**TASK MATERIAL:**
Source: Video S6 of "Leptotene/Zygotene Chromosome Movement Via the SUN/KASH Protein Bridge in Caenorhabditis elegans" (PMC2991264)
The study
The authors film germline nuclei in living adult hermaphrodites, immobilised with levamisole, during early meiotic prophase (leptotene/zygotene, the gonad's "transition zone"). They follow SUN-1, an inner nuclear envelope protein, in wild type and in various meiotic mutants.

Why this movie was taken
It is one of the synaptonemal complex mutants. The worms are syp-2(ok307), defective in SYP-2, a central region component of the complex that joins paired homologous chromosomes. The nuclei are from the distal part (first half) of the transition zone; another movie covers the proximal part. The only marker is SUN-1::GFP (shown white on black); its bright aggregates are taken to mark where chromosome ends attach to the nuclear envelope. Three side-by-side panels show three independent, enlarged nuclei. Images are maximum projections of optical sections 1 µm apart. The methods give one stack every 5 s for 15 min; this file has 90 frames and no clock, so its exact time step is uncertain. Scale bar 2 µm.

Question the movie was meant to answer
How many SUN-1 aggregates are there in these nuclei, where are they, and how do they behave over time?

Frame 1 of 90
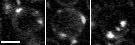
In these early prophase germ cells, chromosome ends are tethered to a nuclear envelope that can move them. SUN-1 spans the inner membrane and pairs with the KASH protein ZYG-12 in the outer membrane. Other work in worms shows that this bridge connects chromosome ends, through their pairing centres, to dynein and microtubules outside. Attached ends then travel in the envelope, meet and part, which helps the six homologous pairs find one another. Normally SYP-2 helps build the synaptonemal complex that locks correct partners together. Without it, homologues may still pair at their pairing centres but cannot synapse, so the movie tests how attachments behave when that lock is missing.

All three nuclei have already gathered SUN-1 into a few unequal aggregates, fewer than the twelve expected if every chromosome were attached and resolved separately. The left and middle nuclei keep a faint SUN-1 rim, with aggregates lying on it; the middle one carries an elongated patch along the envelope plus weaker spots, the lowest possibly belonging to a neighbour. The right nucleus has two large aggregates with a small one between them. The large ones probably hold several chromosome ends, although projection can overlay separate attachments. Movement cannot be judged yet.

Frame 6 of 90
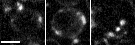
Chromosome-end attachments are already exchanging partners, most clearly in the right nucleus. Its larger aggregate puts out a small SUN-1 spur, which separates and crosses to the small middle aggregate as a short string of spots. Within about three frames the middle aggregate is compact and bright, while the donor is smaller and dimmer. A group of attached ends has probably split, with some pulled along the envelope into another group. This supports the idea that the large aggregates hold several ends, although refocusing could add to the brightness change. The third aggregate hardly moves, so the whole nucleus did not simply shift.

In the middle nucleus, one aggregate slides roughly half a micrometre along the rim, as expected for an envelope-bound attachment, while the elongated patch stays put and gains a weaker spot at one end. The left nucleus's brightest aggregate shifts late, beside a spot that may be a neighbour's. Thus movement, splitting and joining do not require SYP-2.

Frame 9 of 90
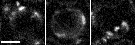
Attached chromosome ends move in bursts, as expected if dynein pulls intermittently on the SUN-1/ZYG-12 bridges. In the left nucleus, one aggregate creeps, then dims and spreads, then reappears about 0.8 µm along the envelope within a single frame, with a bright leading focus and a fainter tail. Such a tail suggests that several ends were stretched apart, some leading and others lagging, although a fast-moving patch also smears during a stack. The brightest aggregate parts from the small spot touching it, then stays nearly still, so the nucleus did not rotate as a unit.

In the middle nucleus, the lower aggregate stretches into a dimmer arc along the rim while the elongated patch again holds its position, losing the weaker spot it had just gained; that contact was brief. In the right nucleus, a faint spot nears the outer large aggregate and joins it as a hook, probably another loose association rather than lasting fusion.

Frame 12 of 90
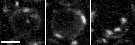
Attached ends continue to regroup, and the groups loosen as readily as they form. In the right nucleus, the hook on the outer aggregate thins and is gone by frame 12, leaving a compact aggregate and a faint spot some way off. That supports the earlier guess of a loose association. The middle aggregate lengthens but keeps its place.

In the middle nucleus, the stretched arc gathers into a short, bright patch near one end of its former span, as if lagging ends caught up with the leaders. The elongated patch still holds its position, now with a faint tail along the envelope.

In the left nucleus, the brightest aggregate, nearly still until frame 10, spreads and slides about half a micrometre along the rim. The other aggregate fades, and a spot appears inside the rim's outline, probably on the nucleus's upper or lower face. It may be part of that aggregate, but the rim also sharpens here, so a focus shift could explain some of the dimming and the new spot.

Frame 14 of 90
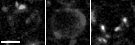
Chromosome-end attachments in the right nucleus separate in another sudden burst. The group that shed the early spur, at the opposite end of the row from the outer aggregate, stays almost in place through frame 13. By frame 14 most of its SUN-1 lies about 0.9 µm away, farther from the other two aggregates, as a compact focus trailing toward a faint spot. That spot sits where this donor group's weaker lower part had been, so dynein probably pulled one set of ends away while others stayed behind. The other two aggregates barely move, which argues against whole-nucleus rotation, although a focus change may contribute to the new brightness.

In the left nucleus, the brightest aggregate reverses its slide and by frame 14 is back about 0.6 µm, beside the small spot it had left, gaining intensity. If that spot belongs to a neighbour, this is only apparent contact.

In the middle nucleus, the aggregates keep their positions. Their uniform dullness in frame 14, shared by the spot outside the nucleus, looks like a clipped intensity scale, so it is not evidence that SUN-1 dispersed.

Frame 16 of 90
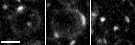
The donor group in the right nucleus is pulled again, without a pause. By frame 15 it has jumped another 0.8 µm or so, ending about 1.5 µm from where it stood two frames earlier, then stops. The faint spot it left behind is slower to follow, as expected if laggard ends are only loosely associated. The middle aggregate only changes shape, so the pull was probably local rather than a nuclear rotation. The outer aggregate at the far end stretches, dims and slides about 0.3–0.4 µm, leaving a faint spot of its own. Three main groups remain, with no merging.

In the left nucleus, the spot inside the rim's outline drifts about 0.4 µm while condensing from a faint streak, which makes a real attachment on the upper or lower face more likely. The small spot beside the brightest aggregate moves outward, off this envelope, supporting the idea that it belongs to a neighbour.

In the middle nucleus, SUN-1 patches are bright again in their old places, confirming that frame 14's dullness was a display fault. The elongated patch still barely moves but regains a faint tail along the envelope, perhaps a few loosely associated ends.

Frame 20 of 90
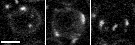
Attached chromosome ends keep shifting within their groups, but no groups merge. In the right nucleus, the outer group jumps about 0.3 µm back toward the faint spot it left behind, within a single frame, and becomes compact again. It then holds, still separate from the spot, so the pulls can partly reverse. The donor group instead creeps back about as far over several frames and loosens from a tight focus into a lobed cluster, probably several ends drawn slightly apart, while its own faint laggard spot trails to about 1 µm from it. The middle group bends, then straightens into a short rod without travelling. The different timing argues against rotation of the whole nucleus.

In the middle nucleus, the elongated patch loses its faint tail and slides slightly toward where the tail lay, perhaps gathering those ends. The lower aggregate stretches along the rim and shortens again in place.

In the left nucleus, the brightest aggregate and the spot inside the rim shift the same way together, and the neighbouring spot follows partly. Most of this is probably shared drift, not independent pulling on attachments.

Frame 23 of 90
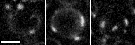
The envelope attachments move independently again in the left nucleus. The interior spot travels about 0.7 µm outward and reaches the lower rim by frame 22, broader than before. The brightest aggregate then moves about 0.4 µm the opposite way, becoming rounder and more diffuse. A SUN-1 spot outside the nucleus stays put, so the shared drift suggested earlier cannot explain this divergence. Arrival at the rim supports the view that the interior spot was an attachment on the nucleus's upper or lower face.

In the middle nucleus, the lower-left aggregate slides about 0.6 µm along the rim by frame 22, then pauses. The elongated patch creeps about half as far in the same rotational sense, so slight nuclear turning may contribute, with extra local pulling. Frame 21 repeats the clipped display.

The right nucleus's three groups reshape without travelling far. The donor group compacts, stretches diagonally and shortens again, while the middle rod swings its axis. Probably ends within each group are being pulled unequally, still without merging.

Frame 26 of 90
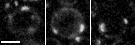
Attachment groups in the right nucleus now appear to merge. The middle rod holds through frame 24, stretches by frame 25 into a thin streak pointing toward the donor group about 1.3 µm away, and is gone by frame 26, when that group is larger and brighter with at least two foci. Probably leading ends were pulled along the envelope and the rest followed, rejoining the group that had sent ends to the rod early on. A loss of focus could hide the rod, but would not readily explain the recipient's gain, which is about what the rod had carried. Two main groups remain; whether this joining lasts is unknown, since SYP-2 is absent.

In the middle nucleus, the long-static elongated patch shortens and jumps about 0.6 µm along the rim by frame 26. The lower-left aggregate shifts slightly in the opposite rotational sense, so turning cannot explain both and local pulling is likelier. Frames 24 and 25 repeat the clipped display.

In the left nucleus, the brightest aggregate elongates and slides about 0.5 µm along the envelope, while the lower spot fades, perhaps spreading or leaving focus.

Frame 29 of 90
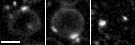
Attached chromosome ends in the middle nucleus make one of the longest jumps so far. The once-static elongated patch barely creeps until frame 27; by frame 28 most of its SUN-1 has moved about 1 µm along the rim, leaving a weak spot at the old site. By frame 29 that spot is gone and the patch is larger, as expected if leading ends were pulled away and laggards caught up. The lower-left aggregate slides only about 0.2 µm in the same rotational sense, so nuclear turning cannot explain most of the jump. The patch now lies beside the stationary spot outside the envelope, probably a neighbour's.

In the right nucleus, the merged group stretches, then compacts into a bright mass without releasing the rod. Joining can therefore outlast several frames without SYP-2, though this does not show synapsis. Both main groups shift the same way, perhaps partly whole-nucleus movement.

In the left nucleus, the lower spot sharpens again briefly as it drifts inward, then blurs by frame 29. Its earlier fading was not permanent loss, and such flickering probably reflects loosening or small focus changes.

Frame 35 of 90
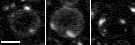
Groups of attached chromosome ends come apart as well as join. In the right nucleus, the merged group holds through frame 31, then sends out a SUN-1 spur; by frame 35 a small focus stands about 1 µm from the curved main group. A second small focus, about 1.4 µm away, lies near a weak rim spot that was already there before the split, so only the nearer one clearly comes from the merged group. Some ends were probably pulled away, so the merger has partly loosened. Their path differs from the rod's route in, so these may not be the same ends. A focus change could contribute, but not readily a spur that detaches while the main group stays bright. The outer group creeps about 0.4 µm and dims.

In the middle nucleus, the large patch slides back along the rim by frame 32, splits across about 0.8 µm in frame 33, with most SUN-1 in the farther focus, then regathers there. The outside spot moves off independently, supporting a neighbour's origin. The lower-left aggregate's slower slide suggests some nuclear turning, which cannot explain the split.

In the left nucleus, the interior spot reaches the side rim, pauses, spreads, then condenses about 0.9 µm away, near the lower rim.

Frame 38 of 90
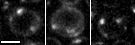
Attached chromosome ends in the left nucleus now glide steadily rather than jump. The brightest aggregate travels about 0.8 µm along the envelope in three similar steps, staying elongated and intact, so its ends are probably pulled as a unit. A weak rim spot and the lower spot shift in the same rotational sense, but only about 0.2–0.4 µm; slight nuclear turning may therefore contribute, with extra local pulling on the brightest group.

In the middle nucleus, the large patch loosens again. By frame 37 a small focus stands apart near the rim while the rest spreads inward, probably over the upper or lower face, and by frame 38 both parts are dimmer. The lower-left aggregate instead condenses almost in place.

In the right nucleus, the curved main group rounds up, while the two small foci join into a streak and fade to a weak rim spot about 1.5 µm away. These ends have not rejoined it, supporting real separation. The outer group shifts about 0.4 µm toward the main group without contact.

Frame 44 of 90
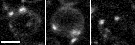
Attached chromosome ends regroup locally, without a new lasting merger. In the middle nucleus, the parts of the divided patch draw together by frames 39–40 into a broad group at the lower rim, but two crests about 0.4–0.6 µm apart can still be made out, most clearly in frame 42. Its ends probably stay loosely associated. The lower-left aggregate hardly travels.

In the left nucleus, the brightest aggregate ends its glide, returns about 0.4 µm by frame 40, then stops and spreads into a lobed cluster. The lower spot drifts about 0.6 µm inward and fades, in the opposite rotational sense, so nuclear turning cannot explain both. A bright focus appears abruptly at the upper-left edge in frame 43 and remains; because faint neighbouring spots lay just outside, it may be a neighbour's attachment rather than newly recruited SUN-1.

In the right nucleus, the outer group stretches into a hook, drawing slightly away from the main group, then compacts about 0.4 µm back. It ends about as far from the main group as it began, without contact. The detached ends spread into a faint streak and still have not rejoined it. Growing image noise makes the dimming weak evidence for SUN-1 loss.

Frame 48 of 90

**EXERCISE:** Look through the listing above for the line with "Frame 23 of 90" and the line with "The envelope attachments". Write out exactly those lines and everything between, leaving out pictures.

**TASK RESULT:**
Frame 23 of 90
The envelope attachments move independently again in the left nucleus. The interior spot travels about 0.7 µm outward and reaches the lower rim by frame 22, broader than before. The brightest aggregate then moves about 0.4 µm the opposite way, becoming rounder and more diffuse. A SUN-1 spot outside the nucleus stays put, so the shared drift suggested earlier cannot explain this divergence. Arrival at the rim supports the view that the interior spot was an attachment on the nucleus's upper or lower face.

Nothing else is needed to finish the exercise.